Koppel was referring to Vanna White, the beautiful and extraordinarily popular young lady on the television game show Wheel of Fortune. Vanna White is something of a phenomenon on television. As far as her work goes, it is simple. She stands on one side of a large game board which holds blocks representing the letters of words the contestants are supposed to guess. As they guess correctly, Vanna walks across the platform turning the blocks around to reveal the letters. When she gets to the other side she claps her hands. It is simple work, but Vanna seems to like it. No, “like” is too mild a term, as Koppel notes. Vanna “thrills, rejoices, adores everything she sees.” People respond to her so well that books about her have appeared in bookstores, and she is well up on that magical but elusive list of the most admired people in America.
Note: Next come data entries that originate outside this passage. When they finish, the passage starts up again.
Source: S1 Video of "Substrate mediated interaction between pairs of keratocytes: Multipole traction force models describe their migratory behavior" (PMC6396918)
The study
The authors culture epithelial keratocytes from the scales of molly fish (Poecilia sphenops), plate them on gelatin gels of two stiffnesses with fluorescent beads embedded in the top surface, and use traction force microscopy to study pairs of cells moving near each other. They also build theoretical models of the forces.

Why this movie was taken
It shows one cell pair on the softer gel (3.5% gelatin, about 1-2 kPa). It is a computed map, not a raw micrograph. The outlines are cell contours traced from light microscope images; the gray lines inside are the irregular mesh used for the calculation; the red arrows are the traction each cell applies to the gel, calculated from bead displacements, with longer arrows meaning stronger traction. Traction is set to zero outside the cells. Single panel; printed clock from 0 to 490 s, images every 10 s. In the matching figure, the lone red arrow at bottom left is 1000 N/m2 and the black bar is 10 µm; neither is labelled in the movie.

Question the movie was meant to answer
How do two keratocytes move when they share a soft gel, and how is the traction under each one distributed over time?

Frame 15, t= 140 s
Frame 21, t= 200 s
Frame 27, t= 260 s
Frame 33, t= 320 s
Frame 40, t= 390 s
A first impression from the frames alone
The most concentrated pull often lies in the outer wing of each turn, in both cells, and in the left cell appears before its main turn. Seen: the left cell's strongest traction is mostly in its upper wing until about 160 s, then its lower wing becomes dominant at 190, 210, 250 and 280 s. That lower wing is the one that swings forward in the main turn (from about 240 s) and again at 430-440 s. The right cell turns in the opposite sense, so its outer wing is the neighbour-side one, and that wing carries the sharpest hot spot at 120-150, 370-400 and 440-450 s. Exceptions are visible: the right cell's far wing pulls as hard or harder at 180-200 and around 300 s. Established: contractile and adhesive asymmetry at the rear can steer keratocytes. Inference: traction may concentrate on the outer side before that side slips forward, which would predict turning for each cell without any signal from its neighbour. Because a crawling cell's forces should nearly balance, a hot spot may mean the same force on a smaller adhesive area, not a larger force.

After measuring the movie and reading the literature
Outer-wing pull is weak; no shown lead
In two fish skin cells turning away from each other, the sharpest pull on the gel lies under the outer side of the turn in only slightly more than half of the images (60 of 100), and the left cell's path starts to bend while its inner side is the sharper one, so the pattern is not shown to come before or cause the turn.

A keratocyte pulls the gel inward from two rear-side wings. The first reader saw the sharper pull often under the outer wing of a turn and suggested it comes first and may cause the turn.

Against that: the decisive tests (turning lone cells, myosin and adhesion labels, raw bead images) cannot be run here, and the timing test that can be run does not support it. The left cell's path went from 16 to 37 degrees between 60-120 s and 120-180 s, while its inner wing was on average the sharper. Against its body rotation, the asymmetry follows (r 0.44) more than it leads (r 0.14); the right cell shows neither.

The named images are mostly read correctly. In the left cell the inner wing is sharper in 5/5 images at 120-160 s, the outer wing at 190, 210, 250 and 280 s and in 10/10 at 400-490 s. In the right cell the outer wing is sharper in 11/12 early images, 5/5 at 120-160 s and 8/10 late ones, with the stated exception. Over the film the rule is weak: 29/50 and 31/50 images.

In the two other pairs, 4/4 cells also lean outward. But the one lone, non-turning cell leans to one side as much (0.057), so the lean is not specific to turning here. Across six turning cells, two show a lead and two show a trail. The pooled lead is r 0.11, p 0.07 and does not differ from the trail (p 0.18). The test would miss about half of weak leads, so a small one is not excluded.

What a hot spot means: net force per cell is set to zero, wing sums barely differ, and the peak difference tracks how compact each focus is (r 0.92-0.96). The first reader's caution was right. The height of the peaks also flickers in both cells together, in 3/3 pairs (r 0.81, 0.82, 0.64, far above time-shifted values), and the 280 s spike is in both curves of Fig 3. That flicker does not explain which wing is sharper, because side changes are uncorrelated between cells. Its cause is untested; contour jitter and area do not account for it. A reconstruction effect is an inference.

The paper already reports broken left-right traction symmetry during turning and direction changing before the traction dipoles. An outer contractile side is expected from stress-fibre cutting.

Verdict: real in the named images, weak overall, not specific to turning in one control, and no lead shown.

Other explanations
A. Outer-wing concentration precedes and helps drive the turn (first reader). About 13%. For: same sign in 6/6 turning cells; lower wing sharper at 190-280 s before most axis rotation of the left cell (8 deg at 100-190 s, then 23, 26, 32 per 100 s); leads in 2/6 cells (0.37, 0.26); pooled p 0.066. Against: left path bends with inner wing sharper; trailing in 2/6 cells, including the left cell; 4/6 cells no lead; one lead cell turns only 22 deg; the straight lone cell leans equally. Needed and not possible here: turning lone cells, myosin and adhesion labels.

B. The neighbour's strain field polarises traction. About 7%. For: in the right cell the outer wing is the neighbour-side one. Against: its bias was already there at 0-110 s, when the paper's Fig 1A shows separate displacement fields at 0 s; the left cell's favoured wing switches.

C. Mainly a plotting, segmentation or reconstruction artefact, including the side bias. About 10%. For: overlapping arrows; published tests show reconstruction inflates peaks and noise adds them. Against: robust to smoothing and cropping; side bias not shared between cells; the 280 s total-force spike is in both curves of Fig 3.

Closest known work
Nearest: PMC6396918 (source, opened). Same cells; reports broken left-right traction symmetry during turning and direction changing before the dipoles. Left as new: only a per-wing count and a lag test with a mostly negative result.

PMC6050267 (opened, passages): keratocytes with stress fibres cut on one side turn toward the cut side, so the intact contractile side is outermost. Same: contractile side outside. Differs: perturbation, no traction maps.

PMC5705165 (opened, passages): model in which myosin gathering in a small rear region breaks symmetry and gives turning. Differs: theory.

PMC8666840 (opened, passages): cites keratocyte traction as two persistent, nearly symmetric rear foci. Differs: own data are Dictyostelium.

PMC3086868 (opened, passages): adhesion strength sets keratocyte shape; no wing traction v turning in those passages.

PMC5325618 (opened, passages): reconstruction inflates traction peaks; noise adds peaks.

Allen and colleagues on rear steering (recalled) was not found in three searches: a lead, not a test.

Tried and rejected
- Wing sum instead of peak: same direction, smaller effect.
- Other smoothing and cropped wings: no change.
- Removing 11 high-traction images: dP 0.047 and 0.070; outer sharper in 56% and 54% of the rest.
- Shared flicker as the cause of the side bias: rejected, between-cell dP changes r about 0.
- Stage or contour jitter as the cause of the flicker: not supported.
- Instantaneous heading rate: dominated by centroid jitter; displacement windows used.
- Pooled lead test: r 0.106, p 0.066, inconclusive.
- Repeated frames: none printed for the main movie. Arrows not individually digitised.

But here is the interesting thing. Until recently Vanna never said a word on Wheel of Fortune, and Koppel asked how a person who says nothing and who is therefore basically unknown to us can be so popular. That is just the point, he answered. Since we do not know what Vanna White is actually like, she is whatever you want her to be. “Is she a feminist or every male chauvinist’s dream? She is whatever you want her to be. Sister, lover, daughter, friend, never cross, non-threatening, and non-judgmental to a fault.”1 She is popular because we project our own deep feelings, needs or fantasies onto the television image.
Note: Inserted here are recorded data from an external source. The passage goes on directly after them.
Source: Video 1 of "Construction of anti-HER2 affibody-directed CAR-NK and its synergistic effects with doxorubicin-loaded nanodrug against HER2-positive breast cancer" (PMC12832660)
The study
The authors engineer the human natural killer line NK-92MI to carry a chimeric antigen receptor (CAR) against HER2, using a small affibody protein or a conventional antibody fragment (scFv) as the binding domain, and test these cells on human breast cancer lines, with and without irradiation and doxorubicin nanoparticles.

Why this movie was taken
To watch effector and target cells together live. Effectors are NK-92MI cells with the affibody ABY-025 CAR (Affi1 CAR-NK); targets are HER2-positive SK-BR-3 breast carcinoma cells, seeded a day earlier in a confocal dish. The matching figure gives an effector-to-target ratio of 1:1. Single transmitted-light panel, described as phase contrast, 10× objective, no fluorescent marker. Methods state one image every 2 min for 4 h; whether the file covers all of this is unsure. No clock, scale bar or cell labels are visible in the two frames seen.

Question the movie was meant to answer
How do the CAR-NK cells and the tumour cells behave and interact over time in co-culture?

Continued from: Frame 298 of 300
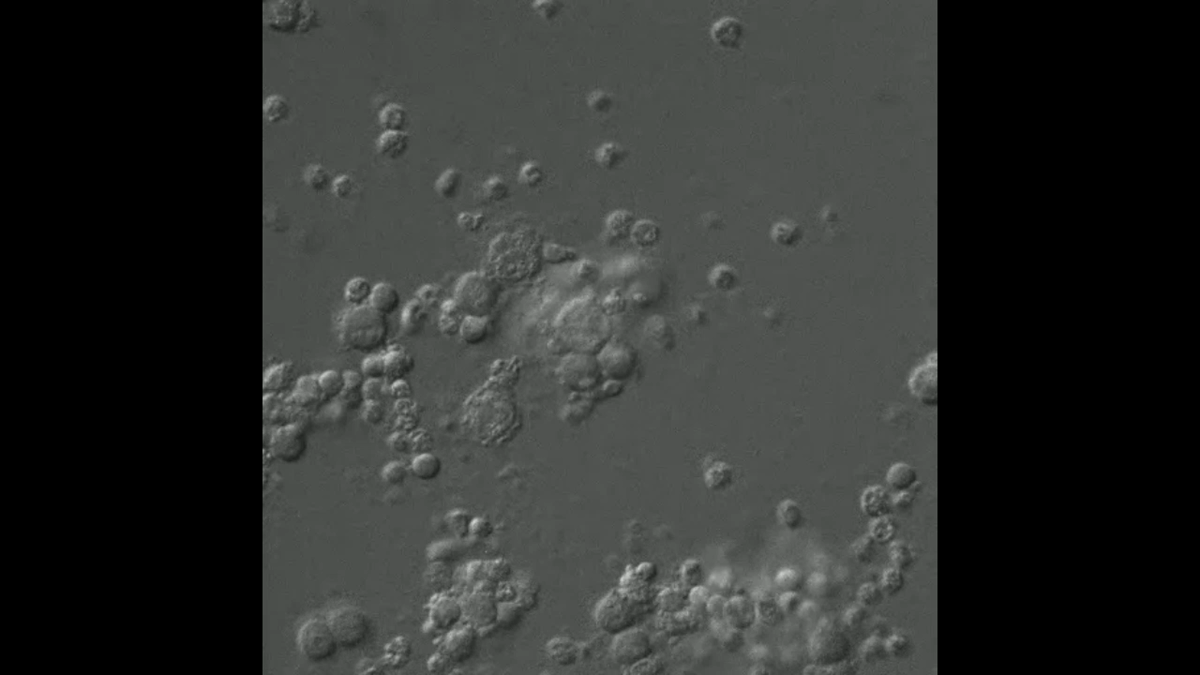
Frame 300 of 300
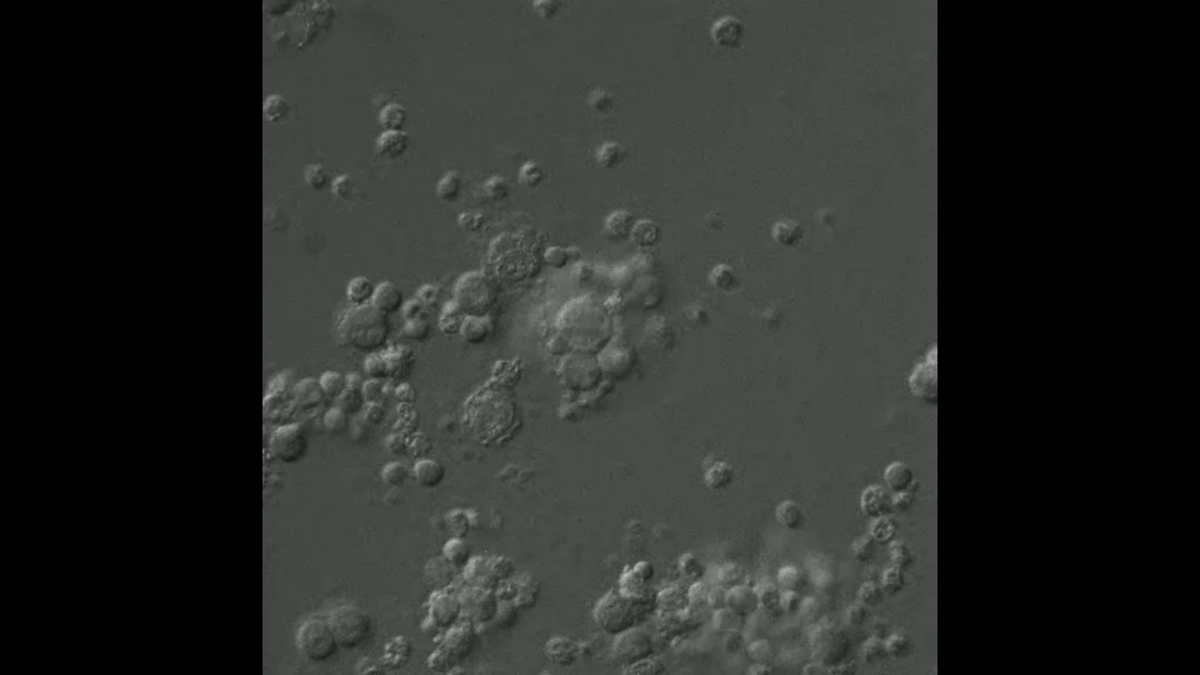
The smooth oval tumour cell ends the movie raised and apparently whole, with raft cells still beside it and its rim unchanged from the images before. It has met probable killers many times without rupturing, so it either resists or was never effectively engaged.

The small, probable killers keep reshaping. The tapered cell at the uppermost ghost rounds up without leaving, as expected if its uropod retracts through actomyosin contraction. The curved cell beside the left-hand pair gives way to two compact spheres, either by rounding up or by an overlapping neighbour coming into view. The rounded bodies at the top of the lower central group stay together on its coarse remnant.

All this appears in one step, so crawling and flow cannot be separated. The ghosts and coarse remnants remain beside intact targets, leaving an end state of probable, uneven killing whose CAR dependence is untested here.

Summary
CAR-NK cells should bind HER2 on SK-BR-3 cells, form a synapse and deliver perforin and granzymes; none of this molecular machinery is visible here. The small, round, probable killers moved mostly as adhesive rafts that flow swung around anchored tumour cells, while single cells stretched, rounded up and probed. Contacts were present from frame 1. The first target to fail was in the lower central group: it contracted at about frame 28, with two smooth cells attached, and was a coarse mound by frame 43. Three targets became flat ghosts: the uppermost granular cell from frame 49, its contracted neighbour by about frame 120, and the large ragged cell by about frame 130. The lower cell of the left-hand pair collapsed at about frame 48 and was in lumps by frame 126. One tumour cell rounded from about frame 48 and divided at frames 136–148; both daughters were ragged or coarse by frame 241 and shrunken by frame 265. A second wave at frames 198–225 took a cell that ballooned and ruptured, two large cells in the lower-left group, two at the left edge, and two small smooth cells that were probably killers. The smooth oval cell and others stayed raised to frame 300. Clock times are uncertain: the 300 frames hold only about 200 distinct images, which at 2 min would last about 6.6 h, not the stated 4 h.

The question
The movie answers the question partly. It shows well how the cells interact: probable killers gather in rafts, touch targets repeatedly, change shape on them, and sometimes leave (frames 27–43, 198–219). One small cell kept to the ragged target's lower edge from the first images until after its collapse. About a dozen cells fail, in at least three ways: contraction to a coarse body, flattening into a ghost, and ballooning. Other work also finds that NK cells kill epithelial tumour cells by apoptotic and necrotic modes (PMC8323222). The movie does not show that CAR-NK cells caused these deaths. Identities rest on form, raft movement and focus obscure many contacts, granule release is invisible, and no tumour-only or CAR-negative control is present. One internal comparison helps a little: a spread pair of tumour cells at the lower left, on which no smooth killer was seen to dock, stayed unchanged throughout. But the contacted oval cell also survived, and the late deaths cluster in time. Directed homing is unproven, because flow carries the rafts.

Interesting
1. Two targets contracted well before flattening into ghosts (frames 31 to about 120, and 52 to about 130), whereas the uppermost one flattened with no prior contraction. Apoptosis passing into secondary lysis could explain the first two and direct rupture the third. Gasdermin E could contribute, though it is often silenced in breast cancers (PMC12187758). I am fairly sure of the sequences, unsure of the mechanism. Test with a caspase-3 reporter, annexin V, a membrane-impermeant DNA dye and gasdermin E knockout.

2. The upper cell of the left-hand pair carries small spheres at its edge in many frames from 1 to 300, yet stays raised. Low HER2 could explain this, since a HER2-directed CAR-NK-92 line mostly spared low-HER2 targets (PMC12135394); weak synapses, exhausted granules or resistance could too. I am moderately sure of prolonged contact, though the spheres may exchange or not be killers. Test with labelled cells, HER2 staining, and calcium and degranulation imaging.

3. Two small smooth cells attached to a dying tumour cell themselves died; one blebbed, swelled and burst (frames 196–225). If they were killers, fratricide after taking up target antigen, described for CAR-NK cells (PMC7615527), is one possible cause; spontaneous death is another. In other work few NK cells died while killing serially (PMC1828617). I am fairly sure of the death, unsure of identity. Test with labelled killers and a death dye, with and without HER2-positive targets.

Koppel does not care very much about Wheel of Fortune‘s success, of course. He was analyzing our culture. And his point is that Vanna White’s appeal is the very essence of television and that television forms our way of thinking or, to be more accurate, of not thinking. It has been hailed as the great teaching tool, but that is precisely what it does not do, because it seldom presents anything in enough depth for a person actually to think about it. Instead, it presents thirty-second flashes of events and offers images upon which we are invited to project our own vague feelings.
If all we are talking about is game shows and other forms of television entertainment, none of this would matter very much, except for the amount of time our children spend watching these banal, mind-numbing diversions rather than disciplining their minds by serious study. But if television is really conditioning us not to think, as Koppel and I maintain, then television is a serious intellectual, social, and spiritual problem.
1Ted Koppel, “Viewpoints,” Commencement Address, Duke University, May 10, 1987.